Interactive Polyhedral Configuration of Preoccupations


Anthony Judge | Laetus in Praesens - TRANSCEND Media Service

Use of Force-directed Layout to Explore Coherence of Contrasting Memorability


26 Jun 2023 – Frequent reference is made to complexity as it is increasingly perceived to be characteristic of challenges of governance. A primary indicator is the explosion of information variously deemed to be relevant to any issue — and the degree of connectivity with other issues. This is reflected in the increasingly multiplicity of organs of governance, whether official or of a nongovernmental nature. A major consequence is how people and institutions are required to cluster preoccupations, prioritising some and reframing others as irrelevant to immediate concerns — or simply negligible and to be ignored. The tendencies are further reflected in the clustering of issues deemed worthy of media coverage — on the assumption that audiences have little tolerance for the confusion inherent in the inability to comprehend higher orders of complexity.

The approach explored here is the use of force-directed layout to enable exploration of configurations of different orders of complexity. The emphasis is placed on the use of polyhedra of different degrees of complexity to order sets of preoccupations. The approach offers the possibility to users of shifting between such polyhedral clusters to provide a coherent focus on varying degrees of complexity and connectivity. With the current efforts of search engines and browsers to offer AI enhanced interfaces, the approach explored here is an indication of possibilities that may be readily implemented. This would offer an alternative to the presentation of search results in list form.

The approach follows from an experiment with the 64 psychosocial conditions of relevance to governance, as identified by the much-studied Chinese Yi Jing, otherwise known as The Book of Changes (Polyhedral Configuration of 384 Governance-relevant Yi Jing Transformations, 2023). That exercise is an experimental interactive mapping of 64 6-linked hexagrams using force-directed layout. It provides access to an array of separate documents commenting on those conditions — variously presented in relation to the challenges of sustainable dialogue, vision, conferencing, policy, network, community and lifestyle. As noted in the description of that experiment, focus was finally given to a singular polyhedral form able to present the full array of 64 conditions with a pattern of 192 reversible transformations between those conditions. The possibility of other polyhedral forms in 4 and 5 dimensions was also discussed — given the importance of time to the dynamics of governance (Strategic Embodiment of Time Configuring questions fundamental to change, 2010)

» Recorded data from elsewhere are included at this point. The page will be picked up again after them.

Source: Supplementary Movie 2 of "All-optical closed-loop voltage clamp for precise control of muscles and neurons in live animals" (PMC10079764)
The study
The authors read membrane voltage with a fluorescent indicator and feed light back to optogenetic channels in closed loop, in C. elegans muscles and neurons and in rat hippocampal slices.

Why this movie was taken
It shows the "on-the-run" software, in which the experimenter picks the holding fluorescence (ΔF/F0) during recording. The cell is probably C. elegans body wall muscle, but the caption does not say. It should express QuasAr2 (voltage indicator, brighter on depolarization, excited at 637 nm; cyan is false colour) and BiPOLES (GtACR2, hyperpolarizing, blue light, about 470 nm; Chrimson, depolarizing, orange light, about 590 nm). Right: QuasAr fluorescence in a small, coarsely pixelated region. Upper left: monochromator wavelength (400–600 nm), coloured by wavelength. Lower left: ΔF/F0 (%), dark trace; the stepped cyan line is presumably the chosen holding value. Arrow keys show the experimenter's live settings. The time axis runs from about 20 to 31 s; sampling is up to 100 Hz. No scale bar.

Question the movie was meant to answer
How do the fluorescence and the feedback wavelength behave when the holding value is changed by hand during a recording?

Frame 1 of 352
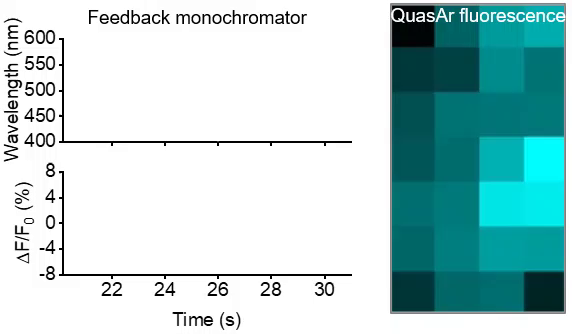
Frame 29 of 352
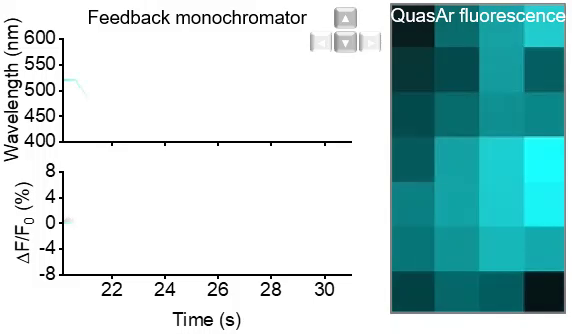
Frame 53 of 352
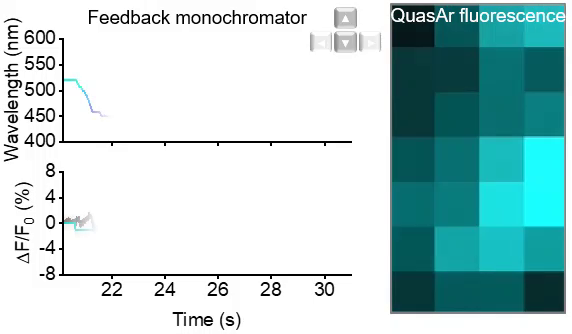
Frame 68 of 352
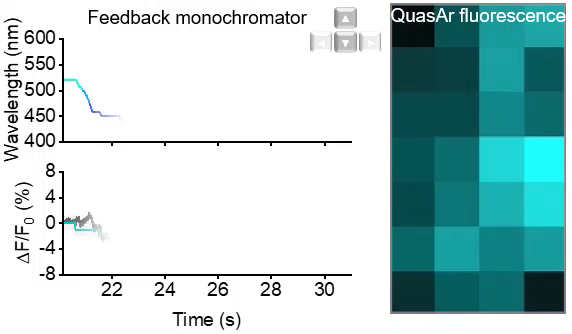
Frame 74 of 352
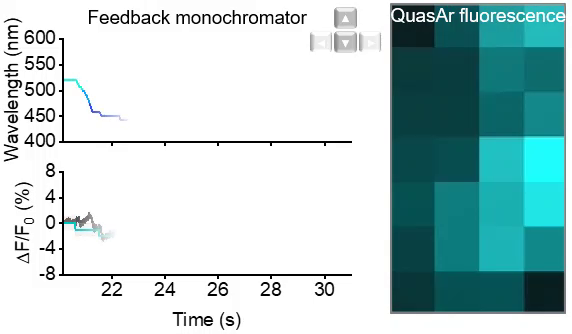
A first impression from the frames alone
The same light accompanies very different QuasAr2 levels, ending with fluorescence well above baseline under blue light. Seen: about 450 nm accompanies roughly -2% near 22 s but 3-4% near 30 s. ΔF/F0 is near 0% at 520 nm at the start but also at about 440-445 nm near 28 s, and reaches about 5.5% at about 457 nm. Any instantaneous, single-valued effect of wavelength, such as stimulation-light bleed-through, autofluorescence or direct QuasAr2 excitation, should retrace itself and so cannot explain the split alone. The system must carry memory. Established: 450 nm is near the GtACR2 peak, and anion current clamps voltage toward chloride reversal. Inference: the memory could be chloride loading, GtACR2 desensitization, slow native conductances, slow QuasAr2 photochemistry, contraction or baseline drift. If it is chloride loading, the blue command would change sign within seconds, which would limit long clamps.

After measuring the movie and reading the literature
Same blue light, different voltage-sensor brightness seconds later
In one recording of one worm muscle cell, the blue light that went with a dimmed voltage sensor went with a brightened one about eight seconds later; roughly half of the split is the size expected from the software's fading correction, and the cause of the rest is untested.

The cause of this effect cannot be tested from the movie: it is one cell, one down-up cycle, without patch recording, the raw trace or a sensor-only control on the same protocol. What can be checked is the effect itself.

The movie shows a worm muscle cell whose voltage-sensor brightness is pushed down and then up by hand while software chooses the light. The first reader saw that the same blue light accompanies very different brightness on the two limbs. That is correct at 5 of 5 wavelengths compared: near 452 nm the plotted signal is -1.55% at 21.9 s and +3.50% at 29.8 s. The recording ends at +5.4% under about 457 nm.

In the plotted trace the gap grows with elapsed time, 0.53-0.70 percent per second. Wavelength alone explains 74% of the variance after 21.3 s; adding a straight-line drift explains 99%.

The image panel gives a partial second reading. At equal plotted signal it dims by 0.30 percent per second, as expected if it is raw and the trace is bleach-corrected; that is my inference. The loop remains in the panel at about half size, at 4 of 4 wavelengths, and the start-to-end rise is about 1.6% instead of 4.9%.

Several measurements cut against a simple drift. The panel gaps do not grow with time (1.4-2.2%). Slopes at constant light are uneven and slightly negative at 407 nm. The first stretch, 521 to 478 nm, brightens as light goes bluer. Twenty-seven of 28 image cells brighten, but only 17 clearly, so a movement contribution is not excluded. The paper's average fading fit errs in the opposite direction.

For the remainder, weakening of the hyperpolarising channel is the simplest candidate. In group data, light creeps bluer while patched voltage stays flat, and currents sag under voltage clamp; sensor-only cells stay flat; the authors say the channels inactivate and feedback compensates. Chloride loading is untested. Its predicted change of sign is not seen in 13 of 13 later steps, though closed-loop data are only correlational. Other recordings vary: one neuron splits less, three of four long holds creep bluer and one redder.

The trace is printed as Supplementary Fig 9F, and +5% under blue light appears in S6I; the loop is not discussed in what I read. It is a real, largely ordinary effect. The useful caution is to check both directions before reading wavelength as current.

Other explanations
1. Bleach correction or baseline error alone. For: divergence of half the drift; creep direction differs between recordings. Against: about half the loop stays in the panel; S1E average fit errs the other way; S7H-K reports no progressive deviation from patch voltage (n = 14, about 7 s, +/-3%). About 20%.
2. GtACR2/Chrimson inactivation alone. For: checks. Against: does not explain the panel/trace divergence; S6L and late S9G,H creep redder. About 12%.
3. Chloride loading. For: direction is right. Against the sign-change version: 13 of 13 wavelength steps after 22.3 s (407-457 nm) go with same-sign brightness changes, also above baseline. This is closed-loop and correlational, and the 521-478 nm stretch goes the other way, so a reversal is unsupported rather than excluded. Loading without reversal is untested. About 5-8%.
4. Movement or focus in a fixed ROI. For: change per cell is only loosely related to voltage gain (r 0.31); 11 of 28 cells are not individually clear. Against: 27 of 28 cells brighten, pattern r 0.977 (18 cells), centroid shifts within about 0.15 cell. About 5%, not excluded.
5. Direct light effects or bleed-through: retrace with wavelength, so cannot make the split alone; S1H also against. Below 2%.
6. Controller memory (I-controller, tolerance band): explains frozen wavelengths, not by itself different brightness under the same light.

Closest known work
Nearest: PMC10079764 (source, opened): same trace in S9F, and inactivation compensated by changing wavelength. Left as new: only the drawn loop in this one cell and the split into a part matching the correction and a remainder.
PMC8313717 (BiPOLES, opened at passages): wavelength sets the balance of anion and cation current, and reversal wavelength depends on voltage and ion gradients; no down-up loop in those passages.
PMC6536681 (GtACRs in C. elegans, opened at passages): stable silencing under long illumination; behaviour, not voltage.
PMC6175909 (soma-targeted GtACR2, opened at passages): stationary currents and dependence on chloride gradient; mammalian neurons, no clamp.
PMC6658528 (abstract opening only): channelrhodopsins desensitise under continuous bright light.
PMC6130974 (abstract opening only): GtACR2 effects depend on the chloride gradient and can depolarise terminals.

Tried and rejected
- Tolerance-band width as the whole cause: 2% full width against plotted gaps up to 5%. Panel gaps (1.4-2.2%) are of that size, so this is weaker there.
- Fixed limb offset for the plotted trace: R2 0.919 against 0.990; with both terms the offset is -0.36%. Not compared for the panel.
- Quadratic drift: no real gain (0.991).
- Sign reversal of the blue command: not seen in 13 of 13 steps after 22.3 s, but closed loop.
- Within-plateau slopes as an independent drift estimate: too uneven.
- Saturated or clipped panel cells dropped; 18 of 28 kept.
- No repeat could be drawn from Movies 1 or 3 (0 of 2).

The approach was further developed to enable users to switch between polyhedral clusters ranging from the simplest tetrahedral form (4 “preoccupations”) to the truncated icosidodecahedron (120 “preoccupations”). The approach was tested with documents presented on this website, as variously preoccupied with “population”. Arguably there are many situations in which 4-fold, 6-fold or 8-fold configurations are as much as can be “handled” in any policy process, as clarified by the much-cited study of George Miller (The Magical Number Seven, Plus or Minus Two: some limits on our capacity for processing information, Psychological Review, 63, 1956, 2)

Provision must necessarily be made, however, for configurations of greater complexity, as indicated by the unexplained proclivity of governance for 12-fold articulations, further challenged by the UN’s 17-fold set of Sustainable Development Goals (Checklist of 12-fold Principles, Plans, Symbols and Concepts, 2011). There is also the challenging articulation of the more complex treaties and human rights charters — with their questionable implications for comprehensibility and memorability, whether individual or collective (***).

In developing this approach with respect to strategic preoccupations, of particular insight have been the possibilities and constraints associated with use of the force-directed graph layout methodology. It became apparent that the factors rendering a particular configuration coherent and meaningful to the user were dependent on parameters which could be simply adjusted according to the complexity of the polyhedron. Although defined in the technical terms by which such displays are controlled, these parameters can be recognized as suggesting (through their metaphorical interpretation) valuable insights into the manner in which coherence and memorability can be refined. Of further relevance is the degree to which users are called upon to “play” interactively with the array of possibilities to elicit configurations they themselves find meaningful — in contrast to those favoured by others .

Given the flexibility offered by force-directed layout, of further interest are other features which could be added to the displays and the manner by which they are controlled. Some of these are tentatively noted here, in anticipation of their consideration by those with higher expertise.

In order to clarify the wider relevance of the approach (beyond that of population), it has been applied to an array of other issues of potentially “global” significance. Ironically these can be understood as an array of “constellations” through which coherence is elicited from a plethora of concerns — the “stars” of the universe of knowledge. This can be seen as consistent with the Global Sense-making agenda (Victoria Wibeck and Björn-Ola Linnér, Sense-making Analysis: a framework for multi-strategy and cross-country research, International Journal of Qualitative Methods, 20, 2021).

Whilst use of polyhedra as a means of eliciting memorable order can be considered questionable from some perspectives, arguably this is no more questionable than the widespread use of lists. More intriguing however is the degree to which spherical symmetrical polyhedra feature in culture symbols and aesthetic design — where they offer an appreciated sense of coherence.